Saat diberitahukan tentang para dewa, Sakka dan Maha Brahma yang datang bersujud kepada Sang Buddha, Jambuka amat terkesan, dan berkata, "Kau pasti orang yang amat luar biasa sehingga para dewa, Sakka, dan Maha Brahma datang dan bersujud kepada-Mu. Sedangkan aku, walaupun aku melatih pertapaan selama 55 tahun, hidup dengan udara dan berdiri dengan satu kaki, tidak ada dewa, atau Sakka, ataupun Maha Brahma yang datang menemuiku."
Sang Buddha berkata kepadanya, "Jambuka. Kau telah mengelabui orang-orang, namun kau tidak dapat mengelabui-Ku. Aku tahu bahwa selama 55 tahun kau memakan kotoran dan tidur di tanah."

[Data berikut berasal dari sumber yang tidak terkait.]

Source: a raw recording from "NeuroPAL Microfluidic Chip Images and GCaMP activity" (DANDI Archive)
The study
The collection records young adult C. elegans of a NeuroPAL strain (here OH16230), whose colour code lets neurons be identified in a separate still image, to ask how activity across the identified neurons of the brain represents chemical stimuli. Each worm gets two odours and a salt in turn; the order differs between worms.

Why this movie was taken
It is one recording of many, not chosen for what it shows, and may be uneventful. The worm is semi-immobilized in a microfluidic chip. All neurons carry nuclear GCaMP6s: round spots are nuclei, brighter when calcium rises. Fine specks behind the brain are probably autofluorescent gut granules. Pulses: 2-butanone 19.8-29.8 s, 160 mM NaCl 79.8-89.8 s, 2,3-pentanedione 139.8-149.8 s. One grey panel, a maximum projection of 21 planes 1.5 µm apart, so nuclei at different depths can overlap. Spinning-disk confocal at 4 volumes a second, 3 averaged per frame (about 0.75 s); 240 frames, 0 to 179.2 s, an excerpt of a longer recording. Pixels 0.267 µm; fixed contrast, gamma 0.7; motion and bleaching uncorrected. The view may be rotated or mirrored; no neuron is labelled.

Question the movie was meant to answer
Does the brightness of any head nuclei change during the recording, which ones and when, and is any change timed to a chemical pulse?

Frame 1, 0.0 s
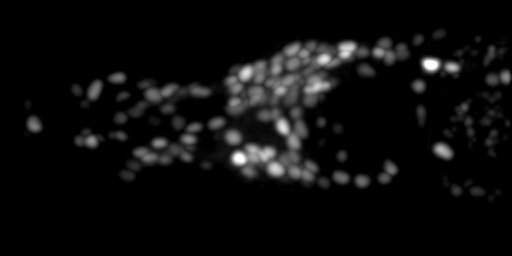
This is the head nervous system of a young adult *C. elegans*, with the nose end to the sparse nuclei and the gut, marked by its granular specks, behind the brain. Because GCaMP6s is confined to nuclei, each spot is one neuron's nucleus, and its brightness follows the calcium that enters when voltage-gated channels open. Scattered anterior nuclei lie ahead of two dense masses of head ganglia, and the dark spaces between them probably hold the pharynx and the neuropil of the nerve ring, where unlabelled processes make their synapses.

In other work, amphid sensory neurons such as AWA, AWC and ASE detect odours and salt through cilia at the nose tip, some responding to onset and others to removal, and pass signals to interneurons and motor neurons that also generate spontaneous activity. The experiment will deliver butanone, then NaCl, then pentanedione, and ask which cells follow each pulse.

At this moment, about 20 s before the first odour, the worm shows its unstimulated state. Most nuclei are dim to moderate, while one in the smaller ganglion mass and one well behind the ganglia are very bright. These may be active cells or simply strong expressers with high resting calcium; one frame cannot separate the two.

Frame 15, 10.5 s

Selanjutnya, Sang Buddha menjelaskan kepadanya bagaimana pada suatu kehidupannya di masa Kassapa Buddha, ia telah menghalangi seorang biksu untuk pergi bersamanya ke rumah seorang umat yang mengadakan persembahan dana makanan, serta bagaimana ia membuang makanan yang dititipkan untuk biksu itu. Karena perbuatan jahat itulah Jambuka harus memakan kotoran dan tidur di atas tanah.
Mendengar hal itu, Jambuka histeris dan ketakutan, dan bertobat karena bertindak jahat dan telah mengelabui orang-orang. Ia berlutut dan Sang Buddha memberikan kepadanya pakaian.

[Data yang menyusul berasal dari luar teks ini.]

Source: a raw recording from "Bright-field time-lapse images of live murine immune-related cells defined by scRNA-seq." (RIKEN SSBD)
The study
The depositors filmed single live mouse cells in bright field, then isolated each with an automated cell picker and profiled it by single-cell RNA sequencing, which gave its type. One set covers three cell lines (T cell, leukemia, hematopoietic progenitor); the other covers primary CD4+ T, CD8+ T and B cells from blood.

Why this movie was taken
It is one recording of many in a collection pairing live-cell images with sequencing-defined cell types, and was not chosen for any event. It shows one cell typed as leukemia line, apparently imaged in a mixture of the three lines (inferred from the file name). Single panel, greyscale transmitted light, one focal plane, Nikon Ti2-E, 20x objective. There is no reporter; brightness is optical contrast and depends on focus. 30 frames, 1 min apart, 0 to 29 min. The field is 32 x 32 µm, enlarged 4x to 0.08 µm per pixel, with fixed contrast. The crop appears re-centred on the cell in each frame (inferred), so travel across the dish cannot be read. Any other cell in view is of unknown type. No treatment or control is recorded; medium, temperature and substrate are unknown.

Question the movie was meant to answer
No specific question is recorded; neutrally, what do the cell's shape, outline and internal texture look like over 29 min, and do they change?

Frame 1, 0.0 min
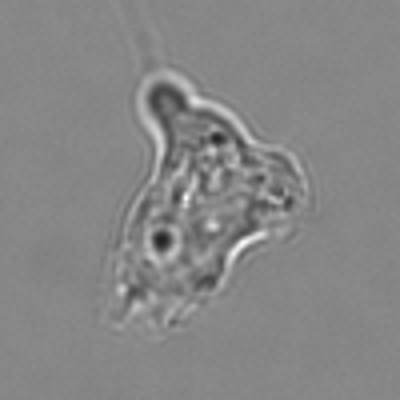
This is a single living mouse cell, later typed by its transcriptome as belonging to a leukemia line. Such a cell sets its shape by balancing actin polymerisation, which pushes the membrane outward, against myosin contraction of the cortex and adhesion to the dish. With no reporter, contrast comes from refractive index and focus, so outline and texture over 29 min are the only readouts, to be paired with the expression profile.

The cell is spread and polarised, not the rounded form typical of many suspension leukemia lines, so it is evidently gripping the substrate. It tapers to a thick, strongly refractile knob, from which a faint thin strand runs on across the dish, probably a retraction fibre marking the rear. The opposite end is broad, thin and frayed into ruffle-like folds, probably the leading lamella, and a second lobe bulges from one flank. The concave edges between these extensions suggest a cortex under tension between adhesion sites. One frame cannot establish the direction of travel.

The cytoplasm is rich in granules and vesicles. The large dark body with a pale ring could be a vacuole, lipid droplet or ingested particle; the nucleus is not clearly delimited. The continuous outline and organised extensions suggest a live, active cell.

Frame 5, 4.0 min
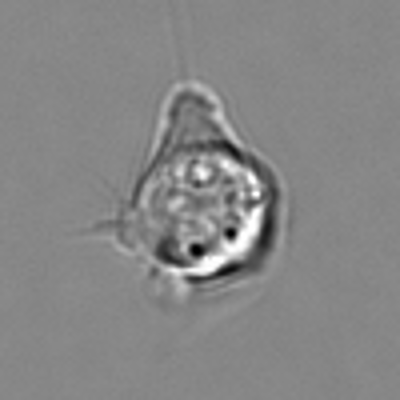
The cell crawls away from its strand, rebuilding its leading side within minutes while the knob trails. Against the faint fixed texture of the background, the body shifts about 3 µm sideways in the first minute, then advances roughly 10-13 µm in each of the next three. Migrating dendritic cells reach 5-20 µm/min (PMC8184920), so the pace suits a leukocyte crawling actively, though one cell cannot exclude drift. The knob is therefore a working rear, and the strand is probably a retraction fibre drawn out behind it.

The ruffled leading end stays active to about 2 min. By 3 min the cell has a steep-edged lobe on one flank and a narrow process ahead. By 4 min the lobe is withdrawn, but the body sits where the process reached, so cytoplasm probably flowed into that protrusion while myosin contraction pulled in the other. The body is now compact, with a strongly refractile margin on one side; focus adds to the contrast. Fine spikes on the opposite flank could be retraction fibres or new filopodia.

The knob widens into a smooth cone nearly free of granules, probably filled with actin-rich cytoplasm. Dark bodies and a ringed vesicle are carried around inside, too fast to track individually with confidence.

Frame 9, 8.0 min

Sang Buddha lalu memberikan khotbah Dhamma, dan akhirnya Jambuka mencapai kearahatan dan bergabung dengan Sangha di situ juga.
Setelah kejadian itu, murid-murid Jambuka dari kerajaan Anga dan kerajaan Magadha tiba dan mereka terkejut melihat guru mereka bersama Sang Buddha. Biksu Jambuka lalu memberitahukan kepada murid-muridnya bahwa ia telah bergabung dengan Sangha dan ia sudah menjadi murid Sang Buddha.

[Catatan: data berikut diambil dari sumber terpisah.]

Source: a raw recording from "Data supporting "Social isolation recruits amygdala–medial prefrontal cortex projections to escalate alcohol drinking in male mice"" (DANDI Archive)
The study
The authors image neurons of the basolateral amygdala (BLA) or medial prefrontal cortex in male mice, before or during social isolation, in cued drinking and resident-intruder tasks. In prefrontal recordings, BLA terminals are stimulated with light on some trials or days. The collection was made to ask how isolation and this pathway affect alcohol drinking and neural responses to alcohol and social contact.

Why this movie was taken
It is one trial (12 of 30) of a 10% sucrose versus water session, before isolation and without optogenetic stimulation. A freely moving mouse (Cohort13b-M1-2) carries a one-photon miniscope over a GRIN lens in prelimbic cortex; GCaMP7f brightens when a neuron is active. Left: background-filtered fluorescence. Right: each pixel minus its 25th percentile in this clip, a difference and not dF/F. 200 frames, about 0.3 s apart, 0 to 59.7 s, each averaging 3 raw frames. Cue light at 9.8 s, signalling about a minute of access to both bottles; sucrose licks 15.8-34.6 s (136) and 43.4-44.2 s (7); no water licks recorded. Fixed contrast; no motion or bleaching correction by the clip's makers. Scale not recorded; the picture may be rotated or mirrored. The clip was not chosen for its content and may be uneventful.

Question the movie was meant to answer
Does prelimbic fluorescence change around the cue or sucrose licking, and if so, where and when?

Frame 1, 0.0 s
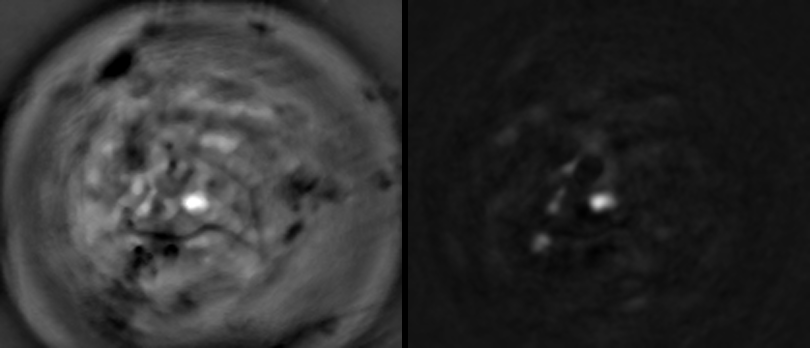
Prelimbic cortex is working here as a sparse ensemble in an awake mouse: nearly ten seconds before the cue, one neuron is strongly active, while a few others, above and just below the dark vessel, carry weaker signals. When a neuron fires, calcium enters through voltage-gated channels and GCaMP7f brightens within a fraction of a second, then dims as calcium is cleared. The indicator itself can be quick, its signal halving in roughly a tenth of a second after a stimulus ends in mouse visual cortex (PMC10060165), but calcium may leave a heavily labelled cell more slowly. Each glow therefore reports spiking now or over the last seconds, probably a burst in the brightest cell. That cell stands far above its own low level for the clip, whereas most of the field sits near its low level, which means little detectable calcium activity rather than proven silence. The branching dark lines are probably blood vessels, whose haemoglobin absorbs light, and out-of-focus neuropil may blend into the somatic signals.

In other work, prelimbic neurons, mostly pyramidal cells restrained by local interneurons, combine input from amygdala, thalamus and hippocampus to link cues with action and reward. This trial asks whether the cue, approach or sucrose licking recruits or suppresses particular cells, with BLA terminals left unstimulated. The activity now cannot be a response to this trial's cue or sucrose; it is ongoing activity, perhaps tied to movement or waiting, against which later changes must be judged.

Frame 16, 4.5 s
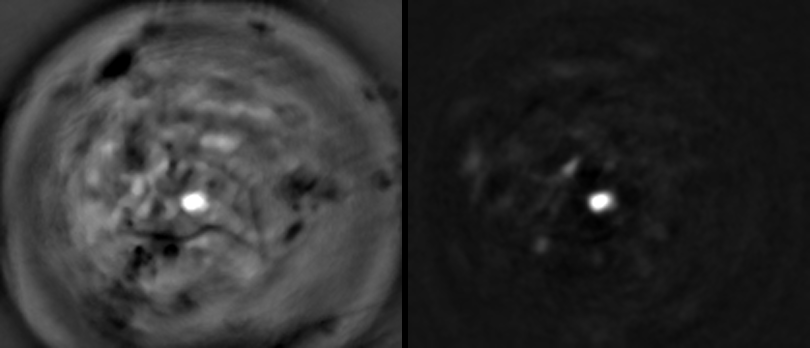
The ensemble is redistributing its activity before any cue, with neighbouring neurons rising and falling on separate schedules. The dominant neuron dims slightly until about 1.8 s, then climbs sharply by 2.4 s, reaching the display limit; its saturated core keeps widening until about 3.9 s and then narrows. The steep climb means renewed spiking, probably repeated for more than a second, though the true peak is hidden. The weak cell just below the vessel brightens briefly at 0.6 s and then fades smoothly with a time constant near 5 s, and a faint source above the vessel also fades, while a small elongated source further up strengthens to about 3.6 s.

So slow a fade far exceeds the indicator's own decay. It could mean spiking that tails off, or calcium that clears slowly from these cells, perhaps because the indicator buffers it, so a lingering glow is a poor guide to continued firing; rises are the safer sign. Opposite changes in nearby sources argue against a field-wide shift in light or focus. They probably reflect different synaptic drive to each cell; local inhibition could contribute, but these frames cannot show it. The strong cell's rise precedes the cue by more than seven seconds, so high activity in it later will not by itself signify a cue or sucrose response.

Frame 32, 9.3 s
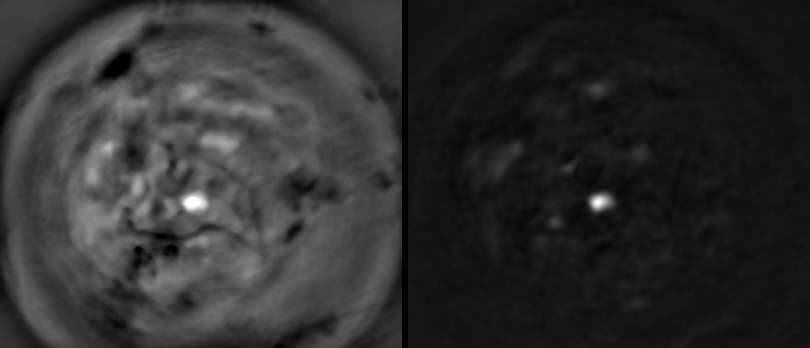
Prelimbic activity is passing from one small group of cells to another while the dominant neuron is driven again, all before the cue at 9.8 s. That neuron's saturated core shrinks by 6.0 s, widens again to a second peak near 6.9 s, and the cell then eases down to 9.3 s. The rebound must come from fresh spiking; the decline after it could be fewer spikes or slow calcium clearance.

The small elongated source above it fades after about 6 s, and the weak cell just below the vessel sinks towards its low level. Meanwhile a source on the left appears at 6.0 s and becomes part of a broader patch by 9.3 s; another, far above the dominant cell, comes on by 7.2-7.5 s and holds, and a third rises to its upper right by 8.4 s. A source far below the vessel rises near 6.9 s and fades over the next two seconds or so. A different small source just above the vessel starts to rise at 9.3 s, still half a second before the cue.

The broad patch may mix several cells or neuropil. This turnover could accompany movement or anticipation, but without behavioural data neither can be assigned, and sources already active now cannot be counted as recruited by the cue.

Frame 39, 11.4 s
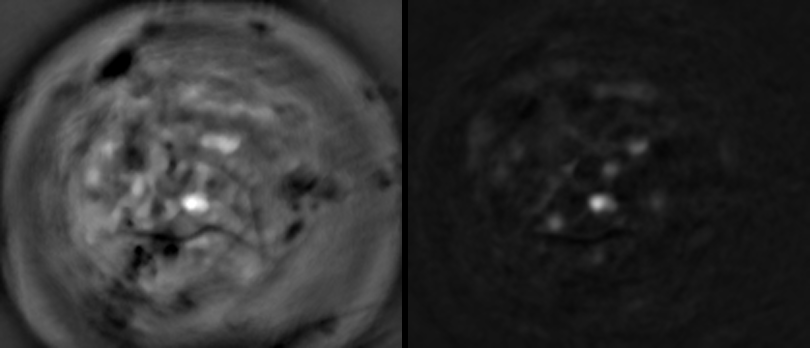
Around the cue, prelimbic cortex adds a few neurons to the active set rather than switching on as a whole, and two sources are candidates for a cue response. A compact source between the dominant neuron and the one to its upper right is absent at 9.9 s, appears at 10.2 s (about 0.4 s after cue onset) and peaks by 10.5-10.8 s. The upper-right neuron, only weakly active beforehand, steps up over the same frames, roughly tripling its signal between 9.9 and 10.5 s. Their matched timing suits a shared burst driven by the cue or by the mouse orienting to it, but one trial cannot exclude coincidence, since pairs of sources also come on this close together without any event.

The small source just above the vessel, a different cell from the weak one that faded below it, starts to rise at 9.3 s and has reached its plateau by 9.9 s, so the cue did not start it. The dominant neuron keeps declining and the left patch fades, so drive is not shared uniformly.

At 11.1-11.4 s, the vessel and thin lines sharpen together in the difference signal as the tissue shifts very slightly; the faint band emerging far above the dominant neuron then may not be spiking.

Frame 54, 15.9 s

Kepada murid-murid Kambuka, Sang Buddha berkata bahwa walaupun guru mereka telah hidup sederhana dengan memakan makanan sebanyak ujung rumput, namun itu tidak senilai dengan seperenambelas bagian dari kemajuan dan latihannya sekarang ini.
Lalu Sang Buddha mengucapkan ayat itu.